The teleconferencing service provider has become a household name and investor favorite of the year since the coronavirus pandemic, as companies and schools have adopted its services for virtual classes, office meet-ups, and social networking.
The San Jose, California-based company is now shifting its focus to its two-year-old cloud calling product Zoom Phone and conference-hosting product Zoom Rooms, as bigger players like Facebook (FB.O) and Alphabet (GOOGL.O) Google amp even their video products.
“The acquisition is expected to help strengthen Zoom’s presence with enterprise customers and allow it to accelerate its long-term growth opportunities by adding a $24 billion call center market,” Zoom said in a statement.

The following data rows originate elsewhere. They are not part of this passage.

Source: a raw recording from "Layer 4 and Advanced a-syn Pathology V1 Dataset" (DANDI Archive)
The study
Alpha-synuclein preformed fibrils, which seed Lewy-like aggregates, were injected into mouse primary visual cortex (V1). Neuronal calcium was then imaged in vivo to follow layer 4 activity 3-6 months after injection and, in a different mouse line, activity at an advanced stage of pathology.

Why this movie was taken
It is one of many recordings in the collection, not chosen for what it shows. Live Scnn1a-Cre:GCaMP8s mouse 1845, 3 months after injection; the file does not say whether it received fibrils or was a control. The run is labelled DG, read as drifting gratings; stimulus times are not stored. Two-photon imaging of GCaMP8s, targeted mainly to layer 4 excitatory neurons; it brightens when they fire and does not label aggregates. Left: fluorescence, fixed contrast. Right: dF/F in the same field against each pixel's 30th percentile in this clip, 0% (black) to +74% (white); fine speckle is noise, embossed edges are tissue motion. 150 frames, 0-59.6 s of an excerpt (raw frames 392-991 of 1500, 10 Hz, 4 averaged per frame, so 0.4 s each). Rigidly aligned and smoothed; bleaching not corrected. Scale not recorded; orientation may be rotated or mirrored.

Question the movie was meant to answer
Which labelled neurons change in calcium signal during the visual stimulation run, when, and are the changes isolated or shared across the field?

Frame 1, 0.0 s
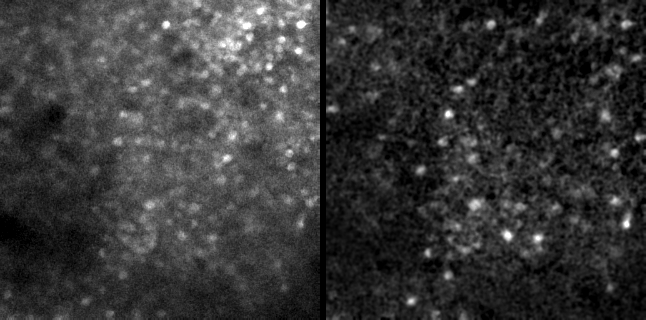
The layer 4 excitatory neurons of V1 are caught here mid-run in a sparse, scattered state of activity: a dozen or more cell-sized spots stand well above their own low baselines in dF/F, while the tissue between them is only modestly raised, by about 10%. These neurons receive visual input from the thalamus, amplify it through local recurrent excitation under inhibitory control, and pass it on, largely to layer 2/3. Spikes open voltage-gated calcium channels, and GCaMP8s reports the resulting calcium rise in the soma, outlasting the spikes themselves. In mouse V1, drifting gratings usually drive different, intermingled subsets of cells as direction changes.

Two neighbouring neurons are among the most strongly raised, next to many quiet ones, so single cells stand out from whatever modest signal the field shares. The densely packed cells that are brightest in raw fluorescence mostly show little dF/F, so their brightness probably reflects indicator expression, resting calcium or clearer optics rather than current firing. The dark patches may be blood-vessel shadows.

The run can test whether cells fire singly or together. Fibril-seeded alpha-synuclein might disturb that balance, but this animal's treatment is unstated and aggregates are unlabelled. Without stimulus times, and with firing possibly begun before the excerpt, these signals cannot yet be called visual responses.

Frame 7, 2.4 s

It added that the acquisition will complement Zoom Phone, an alternative to legacy phone offerings, by adding business customers from Five9 and combining its call center software to improve customer interaction across channels.
Five9 will become an operating unit of Zoom and its CEO, Rowan Trollope, will become company president, remaining as head of the unit after the deal, which is expected to close in the first half of 2022.
Global spending on cloud-based conferencing is expected to reach $5.41 billion this year, up from $5.02 billion in 2020, according to technology consulting firm Gartner.